Copy out all the lines in the records that include the word "Supplementary".

------------------------------------------------------------

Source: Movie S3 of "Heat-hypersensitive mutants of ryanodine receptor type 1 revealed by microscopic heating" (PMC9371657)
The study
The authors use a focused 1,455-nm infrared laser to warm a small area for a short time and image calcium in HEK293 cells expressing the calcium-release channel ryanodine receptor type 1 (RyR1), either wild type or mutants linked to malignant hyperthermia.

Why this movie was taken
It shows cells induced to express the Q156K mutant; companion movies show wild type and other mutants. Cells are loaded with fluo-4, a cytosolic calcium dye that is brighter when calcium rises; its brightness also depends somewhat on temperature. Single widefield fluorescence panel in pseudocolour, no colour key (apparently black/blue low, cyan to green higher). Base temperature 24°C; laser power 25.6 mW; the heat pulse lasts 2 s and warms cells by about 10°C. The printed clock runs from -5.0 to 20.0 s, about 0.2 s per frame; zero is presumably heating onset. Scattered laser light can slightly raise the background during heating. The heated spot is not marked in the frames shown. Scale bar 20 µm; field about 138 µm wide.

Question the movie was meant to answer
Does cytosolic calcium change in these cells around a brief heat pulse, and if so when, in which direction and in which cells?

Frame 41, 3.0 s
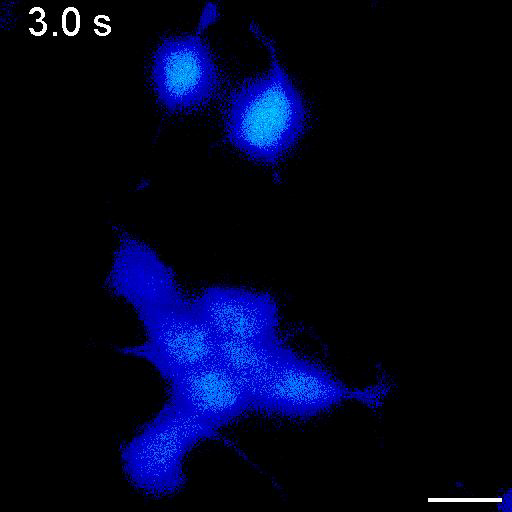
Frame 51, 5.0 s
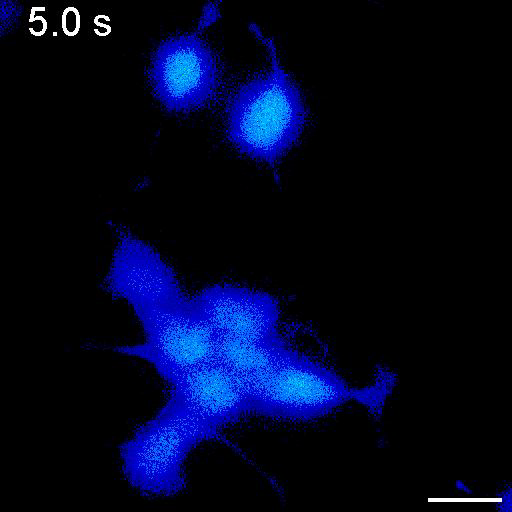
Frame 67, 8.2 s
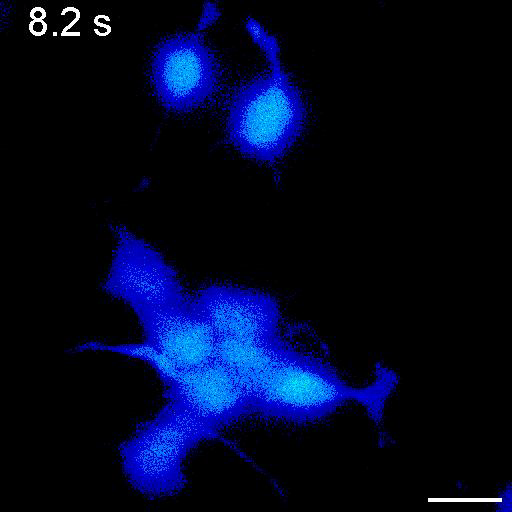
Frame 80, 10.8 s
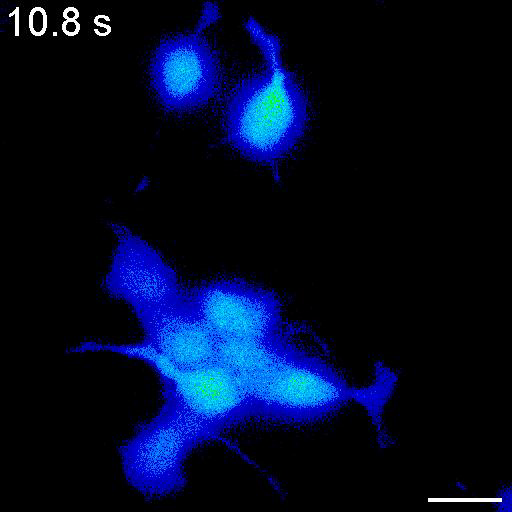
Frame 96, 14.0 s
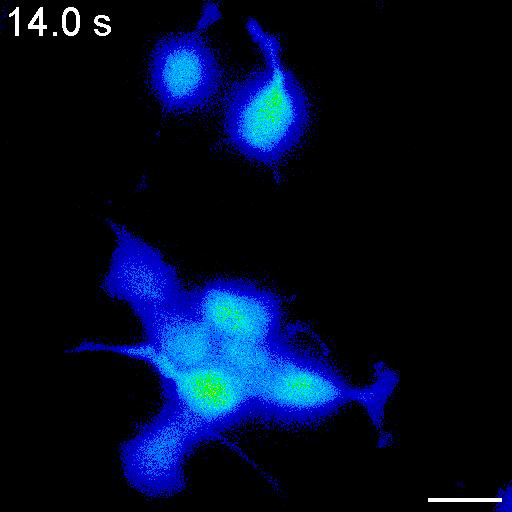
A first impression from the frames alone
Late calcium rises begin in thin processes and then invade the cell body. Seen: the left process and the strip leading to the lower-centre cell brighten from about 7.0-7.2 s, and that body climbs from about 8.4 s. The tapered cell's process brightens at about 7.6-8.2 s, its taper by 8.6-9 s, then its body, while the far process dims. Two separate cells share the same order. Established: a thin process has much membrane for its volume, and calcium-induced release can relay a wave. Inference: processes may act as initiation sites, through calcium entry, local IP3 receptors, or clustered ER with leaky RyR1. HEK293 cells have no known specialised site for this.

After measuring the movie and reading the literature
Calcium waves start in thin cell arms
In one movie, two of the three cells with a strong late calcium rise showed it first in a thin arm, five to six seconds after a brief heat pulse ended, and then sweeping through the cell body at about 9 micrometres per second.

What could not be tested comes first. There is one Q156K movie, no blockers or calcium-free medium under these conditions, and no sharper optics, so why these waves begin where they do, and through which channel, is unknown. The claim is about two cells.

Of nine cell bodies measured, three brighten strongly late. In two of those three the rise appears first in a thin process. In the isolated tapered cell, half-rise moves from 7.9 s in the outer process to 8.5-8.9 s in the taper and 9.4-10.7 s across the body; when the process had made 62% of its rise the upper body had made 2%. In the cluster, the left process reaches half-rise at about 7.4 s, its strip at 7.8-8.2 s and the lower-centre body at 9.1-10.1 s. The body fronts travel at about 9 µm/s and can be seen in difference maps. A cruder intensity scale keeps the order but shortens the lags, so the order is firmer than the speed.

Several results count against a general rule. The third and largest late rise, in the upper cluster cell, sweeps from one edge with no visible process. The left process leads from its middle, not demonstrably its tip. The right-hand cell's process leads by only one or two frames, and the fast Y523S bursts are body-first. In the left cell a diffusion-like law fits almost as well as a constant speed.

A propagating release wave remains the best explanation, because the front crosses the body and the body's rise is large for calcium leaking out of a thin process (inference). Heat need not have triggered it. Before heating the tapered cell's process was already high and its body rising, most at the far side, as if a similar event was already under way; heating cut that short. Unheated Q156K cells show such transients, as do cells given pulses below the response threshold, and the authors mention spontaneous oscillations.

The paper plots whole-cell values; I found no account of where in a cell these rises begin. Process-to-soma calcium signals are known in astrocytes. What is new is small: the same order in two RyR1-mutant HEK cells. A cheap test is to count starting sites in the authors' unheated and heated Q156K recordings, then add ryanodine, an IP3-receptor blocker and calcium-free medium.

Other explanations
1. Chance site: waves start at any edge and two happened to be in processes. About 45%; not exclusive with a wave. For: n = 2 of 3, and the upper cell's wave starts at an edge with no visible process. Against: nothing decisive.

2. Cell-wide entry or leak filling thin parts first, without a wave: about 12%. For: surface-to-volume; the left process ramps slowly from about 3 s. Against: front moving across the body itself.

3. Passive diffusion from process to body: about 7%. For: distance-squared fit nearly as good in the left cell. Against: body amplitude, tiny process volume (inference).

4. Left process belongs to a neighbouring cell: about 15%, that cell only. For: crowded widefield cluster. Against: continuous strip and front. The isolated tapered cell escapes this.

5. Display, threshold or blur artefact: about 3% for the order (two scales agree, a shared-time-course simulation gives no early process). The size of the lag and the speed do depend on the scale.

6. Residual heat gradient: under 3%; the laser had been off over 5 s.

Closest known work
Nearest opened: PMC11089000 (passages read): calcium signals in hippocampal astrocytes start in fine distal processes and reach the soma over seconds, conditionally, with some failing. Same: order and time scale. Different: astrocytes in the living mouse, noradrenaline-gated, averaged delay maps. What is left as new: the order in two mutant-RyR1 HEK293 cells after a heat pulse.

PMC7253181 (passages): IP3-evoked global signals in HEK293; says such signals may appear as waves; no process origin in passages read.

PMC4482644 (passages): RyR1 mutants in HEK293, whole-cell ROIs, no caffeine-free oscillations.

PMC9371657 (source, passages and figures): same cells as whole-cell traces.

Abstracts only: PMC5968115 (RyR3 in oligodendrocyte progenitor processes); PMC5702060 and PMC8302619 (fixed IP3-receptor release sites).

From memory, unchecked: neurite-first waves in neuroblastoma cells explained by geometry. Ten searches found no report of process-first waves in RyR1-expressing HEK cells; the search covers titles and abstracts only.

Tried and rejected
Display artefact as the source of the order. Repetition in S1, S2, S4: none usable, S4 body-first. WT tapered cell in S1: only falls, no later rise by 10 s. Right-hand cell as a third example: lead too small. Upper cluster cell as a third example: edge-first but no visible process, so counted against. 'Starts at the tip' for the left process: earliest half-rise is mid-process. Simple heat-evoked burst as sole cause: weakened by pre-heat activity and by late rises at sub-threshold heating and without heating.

------------------------------------------------------------

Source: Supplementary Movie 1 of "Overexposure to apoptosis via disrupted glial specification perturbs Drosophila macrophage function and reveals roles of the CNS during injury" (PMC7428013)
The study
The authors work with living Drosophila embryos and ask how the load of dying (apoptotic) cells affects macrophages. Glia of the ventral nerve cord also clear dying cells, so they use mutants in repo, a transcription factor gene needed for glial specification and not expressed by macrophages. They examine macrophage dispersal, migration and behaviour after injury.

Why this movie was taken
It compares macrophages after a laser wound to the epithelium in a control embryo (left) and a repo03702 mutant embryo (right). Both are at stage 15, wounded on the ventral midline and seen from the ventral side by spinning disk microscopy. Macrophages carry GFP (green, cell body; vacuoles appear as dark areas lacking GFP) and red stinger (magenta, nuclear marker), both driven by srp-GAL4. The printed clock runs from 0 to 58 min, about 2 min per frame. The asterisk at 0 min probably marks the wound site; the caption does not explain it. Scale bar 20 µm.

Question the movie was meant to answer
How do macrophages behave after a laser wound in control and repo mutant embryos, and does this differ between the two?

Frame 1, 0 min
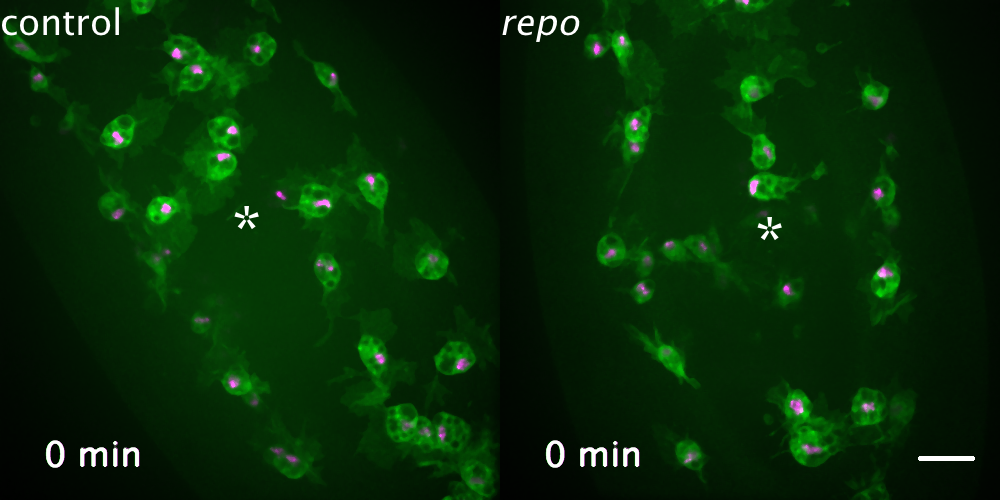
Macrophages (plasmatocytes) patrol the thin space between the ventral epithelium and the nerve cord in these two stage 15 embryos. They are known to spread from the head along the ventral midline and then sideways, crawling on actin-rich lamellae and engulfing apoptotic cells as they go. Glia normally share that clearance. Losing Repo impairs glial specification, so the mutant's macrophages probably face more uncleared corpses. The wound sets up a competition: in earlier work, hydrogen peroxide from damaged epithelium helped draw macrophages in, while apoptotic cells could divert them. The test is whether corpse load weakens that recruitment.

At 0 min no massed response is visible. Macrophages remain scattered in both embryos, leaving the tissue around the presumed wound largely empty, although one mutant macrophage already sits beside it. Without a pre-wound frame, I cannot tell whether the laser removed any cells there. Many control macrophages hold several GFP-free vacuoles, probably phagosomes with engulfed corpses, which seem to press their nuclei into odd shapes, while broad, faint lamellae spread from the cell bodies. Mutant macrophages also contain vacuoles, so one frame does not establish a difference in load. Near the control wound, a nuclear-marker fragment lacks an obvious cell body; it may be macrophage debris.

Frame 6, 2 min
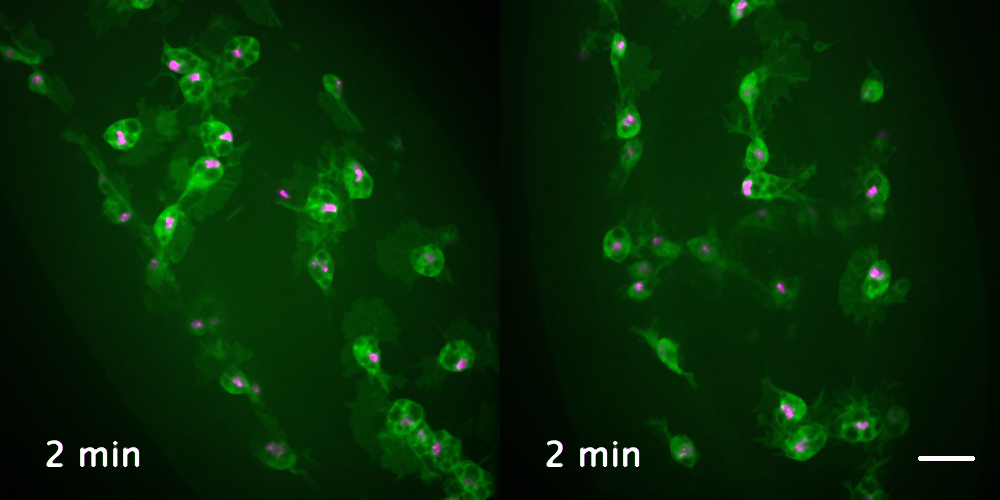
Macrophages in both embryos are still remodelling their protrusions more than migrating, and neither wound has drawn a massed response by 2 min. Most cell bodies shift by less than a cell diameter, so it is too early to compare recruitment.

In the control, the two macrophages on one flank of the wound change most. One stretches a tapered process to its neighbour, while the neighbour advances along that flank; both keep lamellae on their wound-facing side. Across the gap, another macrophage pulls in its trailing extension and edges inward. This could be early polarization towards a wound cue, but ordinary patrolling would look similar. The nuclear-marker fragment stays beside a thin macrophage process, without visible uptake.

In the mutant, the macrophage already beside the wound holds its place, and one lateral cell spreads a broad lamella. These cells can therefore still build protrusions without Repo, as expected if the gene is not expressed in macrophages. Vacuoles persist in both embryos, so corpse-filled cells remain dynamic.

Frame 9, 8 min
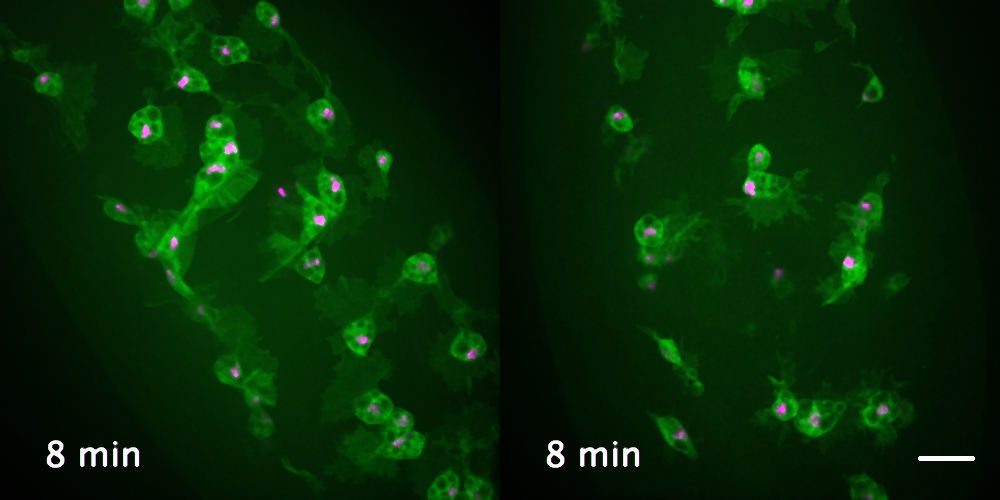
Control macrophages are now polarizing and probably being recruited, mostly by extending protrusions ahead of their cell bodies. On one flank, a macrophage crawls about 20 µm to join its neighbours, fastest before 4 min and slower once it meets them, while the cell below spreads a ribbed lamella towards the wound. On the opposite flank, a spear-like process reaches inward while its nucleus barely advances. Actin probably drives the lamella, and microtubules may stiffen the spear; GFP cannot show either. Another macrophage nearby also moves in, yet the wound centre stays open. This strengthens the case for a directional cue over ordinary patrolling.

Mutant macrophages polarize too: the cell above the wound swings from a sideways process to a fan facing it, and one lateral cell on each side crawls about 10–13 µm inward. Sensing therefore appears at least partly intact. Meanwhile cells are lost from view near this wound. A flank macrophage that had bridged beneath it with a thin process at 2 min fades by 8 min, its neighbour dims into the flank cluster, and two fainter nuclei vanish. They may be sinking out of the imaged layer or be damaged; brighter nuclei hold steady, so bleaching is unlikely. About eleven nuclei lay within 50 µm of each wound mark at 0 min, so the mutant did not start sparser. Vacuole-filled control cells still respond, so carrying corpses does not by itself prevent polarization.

------------------------------------------------------------

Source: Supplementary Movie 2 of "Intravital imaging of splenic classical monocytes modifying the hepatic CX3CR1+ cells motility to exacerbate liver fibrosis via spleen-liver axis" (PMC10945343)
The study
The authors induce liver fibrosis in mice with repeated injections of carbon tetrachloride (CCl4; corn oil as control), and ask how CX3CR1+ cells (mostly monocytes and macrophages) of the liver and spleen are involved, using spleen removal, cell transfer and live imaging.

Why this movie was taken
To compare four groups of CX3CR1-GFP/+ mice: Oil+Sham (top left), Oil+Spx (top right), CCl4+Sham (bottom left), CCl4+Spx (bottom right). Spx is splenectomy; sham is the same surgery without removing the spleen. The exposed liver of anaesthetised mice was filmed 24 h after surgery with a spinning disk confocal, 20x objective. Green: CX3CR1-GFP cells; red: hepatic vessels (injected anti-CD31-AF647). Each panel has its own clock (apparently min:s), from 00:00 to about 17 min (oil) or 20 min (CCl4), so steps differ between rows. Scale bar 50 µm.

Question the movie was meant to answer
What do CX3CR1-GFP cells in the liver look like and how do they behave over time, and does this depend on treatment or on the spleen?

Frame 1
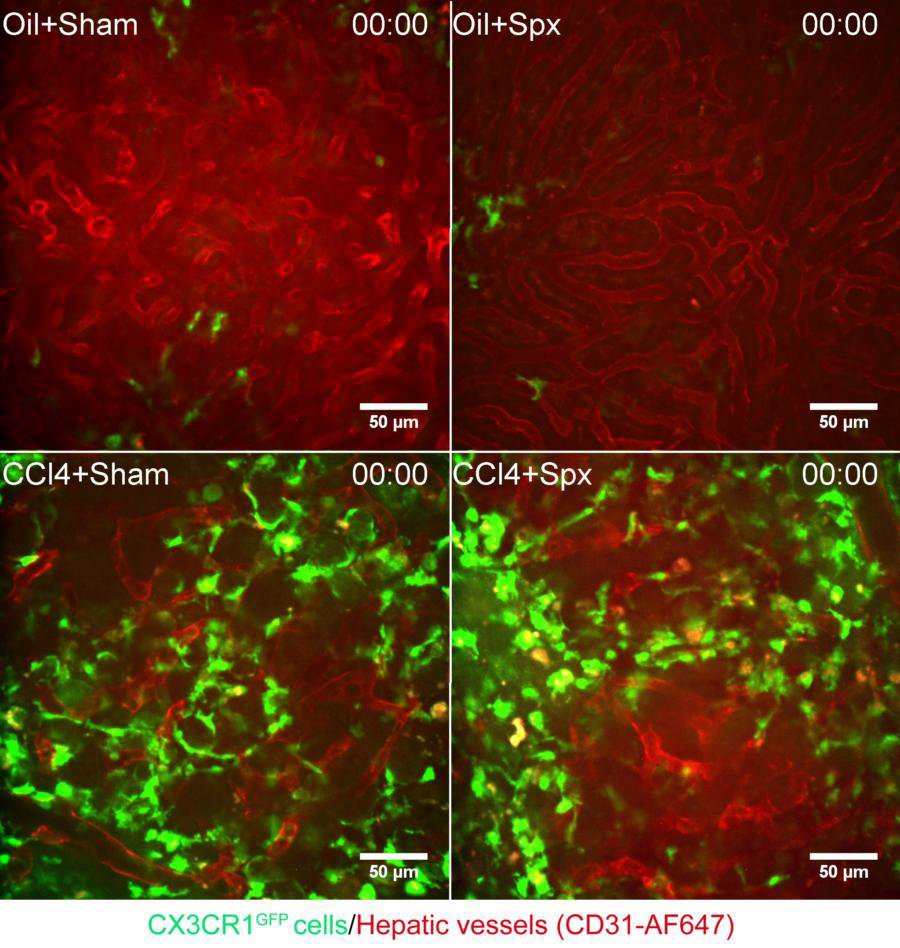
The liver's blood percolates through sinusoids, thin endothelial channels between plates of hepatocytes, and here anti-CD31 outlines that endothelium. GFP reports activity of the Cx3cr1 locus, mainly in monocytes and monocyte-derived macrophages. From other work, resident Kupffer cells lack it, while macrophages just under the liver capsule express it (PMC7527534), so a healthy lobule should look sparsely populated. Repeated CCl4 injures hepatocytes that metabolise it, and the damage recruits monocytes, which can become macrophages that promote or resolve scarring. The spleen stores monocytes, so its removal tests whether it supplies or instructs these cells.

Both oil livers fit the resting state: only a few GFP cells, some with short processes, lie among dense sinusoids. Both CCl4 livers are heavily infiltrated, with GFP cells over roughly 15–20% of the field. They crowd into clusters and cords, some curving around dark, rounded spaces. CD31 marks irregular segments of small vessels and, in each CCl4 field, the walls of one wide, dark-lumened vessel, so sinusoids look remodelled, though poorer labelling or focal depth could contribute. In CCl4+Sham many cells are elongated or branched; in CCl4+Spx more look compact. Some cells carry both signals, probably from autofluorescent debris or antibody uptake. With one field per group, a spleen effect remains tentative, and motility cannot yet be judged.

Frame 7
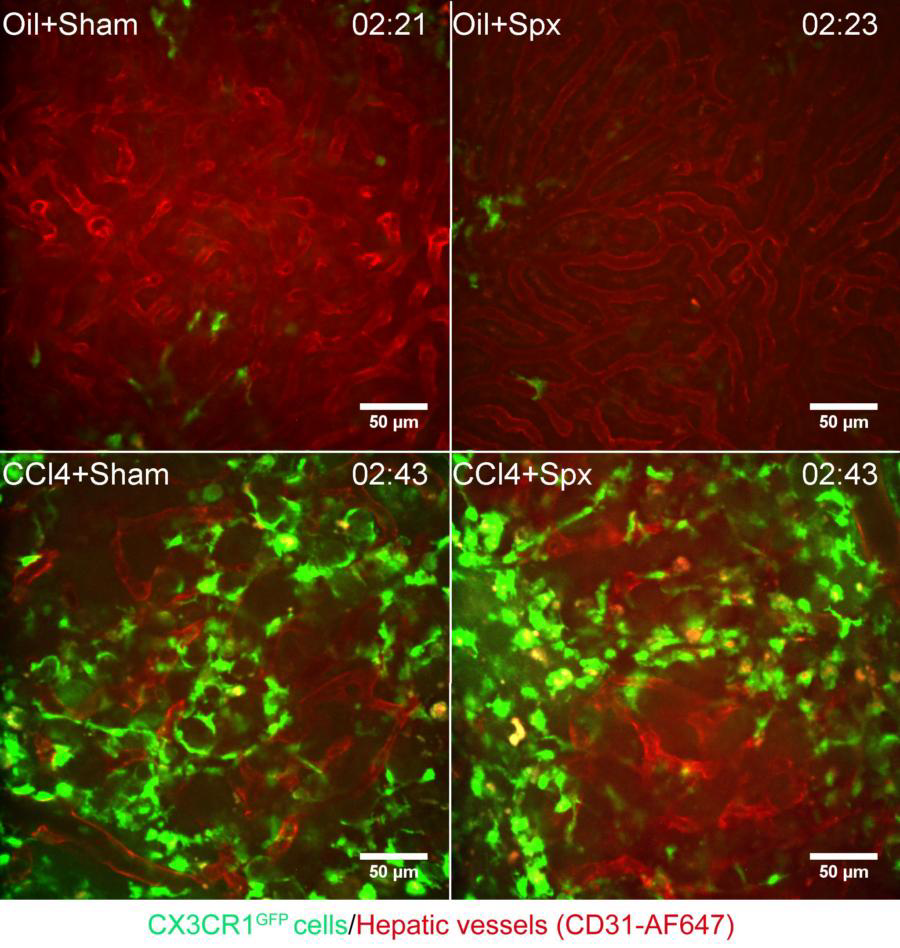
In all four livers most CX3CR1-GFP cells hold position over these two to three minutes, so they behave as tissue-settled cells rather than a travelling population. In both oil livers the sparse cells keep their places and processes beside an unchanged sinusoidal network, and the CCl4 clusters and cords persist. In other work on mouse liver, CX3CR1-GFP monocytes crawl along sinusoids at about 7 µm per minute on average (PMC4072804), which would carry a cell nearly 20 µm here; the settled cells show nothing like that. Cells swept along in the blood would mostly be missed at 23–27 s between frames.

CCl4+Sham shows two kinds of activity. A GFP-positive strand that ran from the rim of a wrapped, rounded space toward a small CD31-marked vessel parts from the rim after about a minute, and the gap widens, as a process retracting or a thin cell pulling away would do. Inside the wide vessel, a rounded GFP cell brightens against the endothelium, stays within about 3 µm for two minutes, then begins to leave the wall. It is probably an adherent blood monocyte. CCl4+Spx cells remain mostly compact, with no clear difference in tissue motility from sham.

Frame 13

------------------------------------------------------------

§ Problem solution:
Source: Supplementary Movie 1 of "Overexposure to apoptosis via disrupted glial specification perturbs Drosophila macrophage function and reveals roles of the CNS during injury" (PMC7428013)
Source: Supplementary Movie 2 of "Intravital imaging of splenic classical monocytes modifying the hepatic CX3CR1+ cells motility to exacerbate liver fibrosis via spleen-liver axis" (PMC10945343)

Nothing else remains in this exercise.